··· MATERIAL FOR THE TASK

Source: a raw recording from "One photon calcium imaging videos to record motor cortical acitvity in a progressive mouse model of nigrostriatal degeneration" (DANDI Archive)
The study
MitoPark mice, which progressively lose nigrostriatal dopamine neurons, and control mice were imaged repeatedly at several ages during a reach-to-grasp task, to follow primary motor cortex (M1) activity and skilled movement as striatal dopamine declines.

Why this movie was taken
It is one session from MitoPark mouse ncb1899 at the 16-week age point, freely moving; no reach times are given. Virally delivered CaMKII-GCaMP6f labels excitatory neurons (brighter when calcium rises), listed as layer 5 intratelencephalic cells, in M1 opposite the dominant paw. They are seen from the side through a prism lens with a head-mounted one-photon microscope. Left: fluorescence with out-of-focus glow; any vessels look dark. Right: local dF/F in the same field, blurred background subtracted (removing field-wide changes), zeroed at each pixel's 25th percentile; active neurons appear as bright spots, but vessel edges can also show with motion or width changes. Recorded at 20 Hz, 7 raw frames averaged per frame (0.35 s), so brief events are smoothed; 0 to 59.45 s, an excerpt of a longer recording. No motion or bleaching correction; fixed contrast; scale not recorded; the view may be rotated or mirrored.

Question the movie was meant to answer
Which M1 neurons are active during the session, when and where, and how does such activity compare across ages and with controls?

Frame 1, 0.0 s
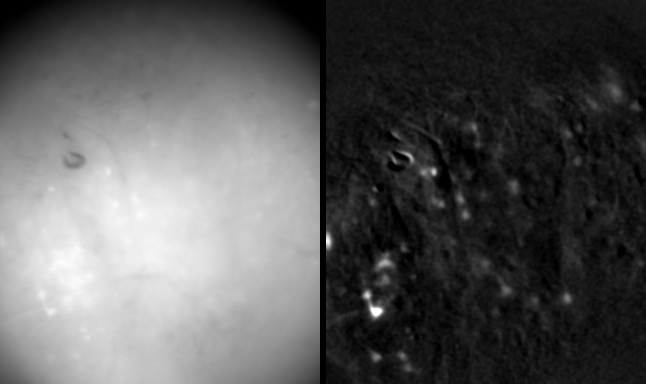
Excitatory neurons of primary motor cortex are being read out through GCaMP6f, which brightens when spikes open voltage-gated calcium channels and calcium enters the soma. The labelled cells are listed as layer 5 intratelencephalic neurons, a class known to project to other cortical areas and to both striata, so they feed the circuit that dopamine modulates. In MitoPark mice dopamine neurons lose mitochondrial function and degenerate over months; at 16 weeks the decline is probably well under way, though nothing here measures dopamine. The recording asks which cells fire, and when, in this freely moving animal.

At the start a sparse subset is already above its own baseline. The strongest calcium signal comes from a small cluster deep in the bright, strongly labelled patch, where two adjacent spots stand out, with a fainter group above them. Paired spots beside the dark curved structure and scattered dimmer cells across the field are moderately elevated, while most tissue is quiet. The curved structure, probably vessel or debris, and a nearby vessel-like line show paired light and dark edges, so the tissue is probably slightly displaced from its usual position; some spots, especially near sharp edges, may partly reflect that shift rather than spiking.

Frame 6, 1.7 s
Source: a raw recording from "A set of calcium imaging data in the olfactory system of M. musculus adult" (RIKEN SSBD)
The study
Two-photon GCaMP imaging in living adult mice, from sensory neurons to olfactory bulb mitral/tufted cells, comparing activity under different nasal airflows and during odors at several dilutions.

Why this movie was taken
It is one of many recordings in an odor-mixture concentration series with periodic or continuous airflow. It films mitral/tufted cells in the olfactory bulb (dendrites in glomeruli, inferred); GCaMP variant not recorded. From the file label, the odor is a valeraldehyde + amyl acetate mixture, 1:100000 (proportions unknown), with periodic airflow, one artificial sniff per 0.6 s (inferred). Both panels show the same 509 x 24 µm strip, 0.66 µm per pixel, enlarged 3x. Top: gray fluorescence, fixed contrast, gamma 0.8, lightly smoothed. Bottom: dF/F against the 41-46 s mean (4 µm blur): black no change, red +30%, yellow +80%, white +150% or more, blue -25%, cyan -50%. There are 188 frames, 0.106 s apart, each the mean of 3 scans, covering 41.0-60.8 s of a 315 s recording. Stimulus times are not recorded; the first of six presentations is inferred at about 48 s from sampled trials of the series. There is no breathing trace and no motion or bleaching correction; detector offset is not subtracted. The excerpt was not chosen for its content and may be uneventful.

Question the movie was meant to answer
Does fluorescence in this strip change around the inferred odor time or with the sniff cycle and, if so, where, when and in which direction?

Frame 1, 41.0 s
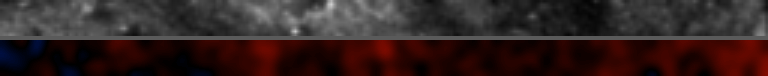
Mitral and tufted cells, the output neurons of the olfactory bulb, are being sampled here, probably through the dendritic tufts they send into glomeruli. In each glomerulus, axons of sensory neurons sharing one odorant receptor release glutamate onto these tufts, while periglomerular and other interneurons restrain both sides. Depolarisation and spiking let calcium in, and GCaMP brightens, trailing the electrical activity by tens to hundreds of milliseconds. Airflow matters because it delivers odor in pulses and, as other work shows, can itself excite mechanosensitive sensory neurons. The experiment asks whether a dilute valeraldehyde and amyl acetate mixture, carried on artificial sniffs every 0.6 s, excites or suppresses these cells.

The bulb is now presumably in its pre-odor state, about 7 s before the inferred onset. Resting fluorescence is uneven, with brighter, textured neuropil separated by dimmer stretches, which may reflect glomerular boundaries or uneven GCaMP expression. Calcium signal over much of the strip sits modestly above its own 41-46 s mean, strongest in a few central patches and at one end, while the opposite end is slightly below. That probably reflects ongoing or sniff-driven activity, though slow drift or tissue movement could also contribute; one frame cannot separate them.

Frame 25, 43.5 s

······

_TASK OBJECTIVE_
Omit the pictures. Transcribe every record exactly.

_OUTPUT OF THE EXERCISE_
Source: a raw recording from "One photon calcium imaging videos to record motor cortical acitvity in a progressive mouse model of nigrostriatal degeneration" (DANDI Archive)
The study
MitoPark mice, which progressively lose nigrostriatal dopamine neurons, and control mice were imaged repeatedly at several ages during a reach-to-grasp task, to follow primary motor cortex (M1) activity and skilled movement as striatal dopamine declines.

Why this movie was taken
It is one session from MitoPark mouse ncb1899 at the 16-week age point, freely moving; no reach times are given. Virally delivered CaMKII-GCaMP6f labels excitatory neurons (brighter when calcium rises), listed as layer 5 intratelencephalic cells, in M1 opposite the dominant paw. They are seen from the side through a prism lens with a head-mounted one-photon microscope. Left: fluorescence with out-of-focus glow; any vessels look dark. Right: local dF/F in the same field, blurred background subtracted (removing field-wide changes), zeroed at each pixel's 25th percentile; active neurons appear as bright spots, but vessel edges can also show with motion or width changes. Recorded at 20 Hz, 7 raw frames averaged per frame (0.35 s), so brief events are smoothed; 0 to 59.45 s, an excerpt of a longer recording. No motion or bleaching correction; fixed contrast; scale not recorded; the view may be rotated or mirrored.

Question the movie was meant to answer
Which M1 neurons are active during the session, when and where, and how does such activity compare across ages and with controls?

Frame 1, 0.0 s
Excitatory neurons of primary motor cortex are being read out through GCaMP6f, which brightens when spikes open voltage-gated calcium channels and calcium enters the soma. The labelled cells are listed as layer 5 intratelencephalic neurons, a class known to project to other cortical areas and to both striata, so they feed the circuit that dopamine modulates. In MitoPark mice dopamine neurons lose mitochondrial function and degenerate over months; at 16 weeks the decline is probably well under way, though nothing here measures dopamine. The recording asks which cells fire, and when, in this freely moving animal.

At the start a sparse subset is already above its own baseline. The strongest calcium signal comes from a small cluster deep in the bright, strongly labelled patch, where two adjacent spots stand out, with a fainter group above them. Paired spots beside the dark curved structure and scattered dimmer cells across the field are moderately elevated, while most tissue is quiet. The curved structure, probably vessel or debris, and a nearby vessel-like line show paired light and dark edges, so the tissue is probably slightly displaced from its usual position; some spots, especially near sharp edges, may partly reflect that shift rather than spiking.

Frame 6, 1.7 s
Source: a raw recording from "A set of calcium imaging data in the olfactory system of M. musculus adult" (RIKEN SSBD)
The study
Two-photon GCaMP imaging in living adult mice, from sensory neurons to olfactory bulb mitral/tufted cells, comparing activity under different nasal airflows and during odors at several dilutions.

Why this movie was taken
It is one of many recordings in an odor-mixture concentration series with periodic or continuous airflow. It films mitral/tufted cells in the olfactory bulb (dendrites in glomeruli, inferred); GCaMP variant not recorded. From the file label, the odor is a valeraldehyde + amyl acetate mixture, 1:100000 (proportions unknown), with periodic airflow, one artificial sniff per 0.6 s (inferred). Both panels show the same 509 x 24 µm strip, 0.66 µm per pixel, enlarged 3x. Top: gray fluorescence, fixed contrast, gamma 0.8, lightly smoothed. Bottom: dF/F against the 41-46 s mean (4 µm blur): black no change, red +30%, yellow +80%, white +150% or more, blue -25%, cyan -50%. There are 188 frames, 0.106 s apart, each the mean of 3 scans, covering 41.0-60.8 s of a 315 s recording. Stimulus times are not recorded; the first of six presentations is inferred at about 48 s from sampled trials of the series. There is no breathing trace and no motion or bleaching correction; detector offset is not subtracted. The excerpt was not chosen for its content and may be uneventful.

Question the movie was meant to answer
Does fluorescence in this strip change around the inferred odor time or with the sniff cycle and, if so, where, when and in which direction?

Frame 1, 41.0 s
Mitral and tufted cells, the output neurons of the olfactory bulb, are being sampled here, probably through the dendritic tufts they send into glomeruli. In each glomerulus, axons of sensory neurons sharing one odorant receptor release glutamate onto these tufts, while periglomerular and other interneurons restrain both sides. Depolarisation and spiking let calcium in, and GCaMP brightens, trailing the electrical activity by tens to hundreds of milliseconds. Airflow matters because it delivers odor in pulses and, as other work shows, can itself excite mechanosensitive sensory neurons. The experiment asks whether a dilute valeraldehyde and amyl acetate mixture, carried on artificial sniffs every 0.6 s, excites or suppresses these cells.

The bulb is now presumably in its pre-odor state, about 7 s before the inferred onset. Resting fluorescence is uneven, with brighter, textured neuropil separated by dimmer stretches, which may reflect glomerular boundaries or uneven GCaMP expression. Calcium signal over much of the strip sits modestly above its own 41-46 s mean, strongest in a few central patches and at one end, while the opposite end is slightly below. That probably reflects ongoing or sniff-driven activity, though slow drift or tissue movement could also contribute; one frame cannot separate them.

Frame 25, 43.5 s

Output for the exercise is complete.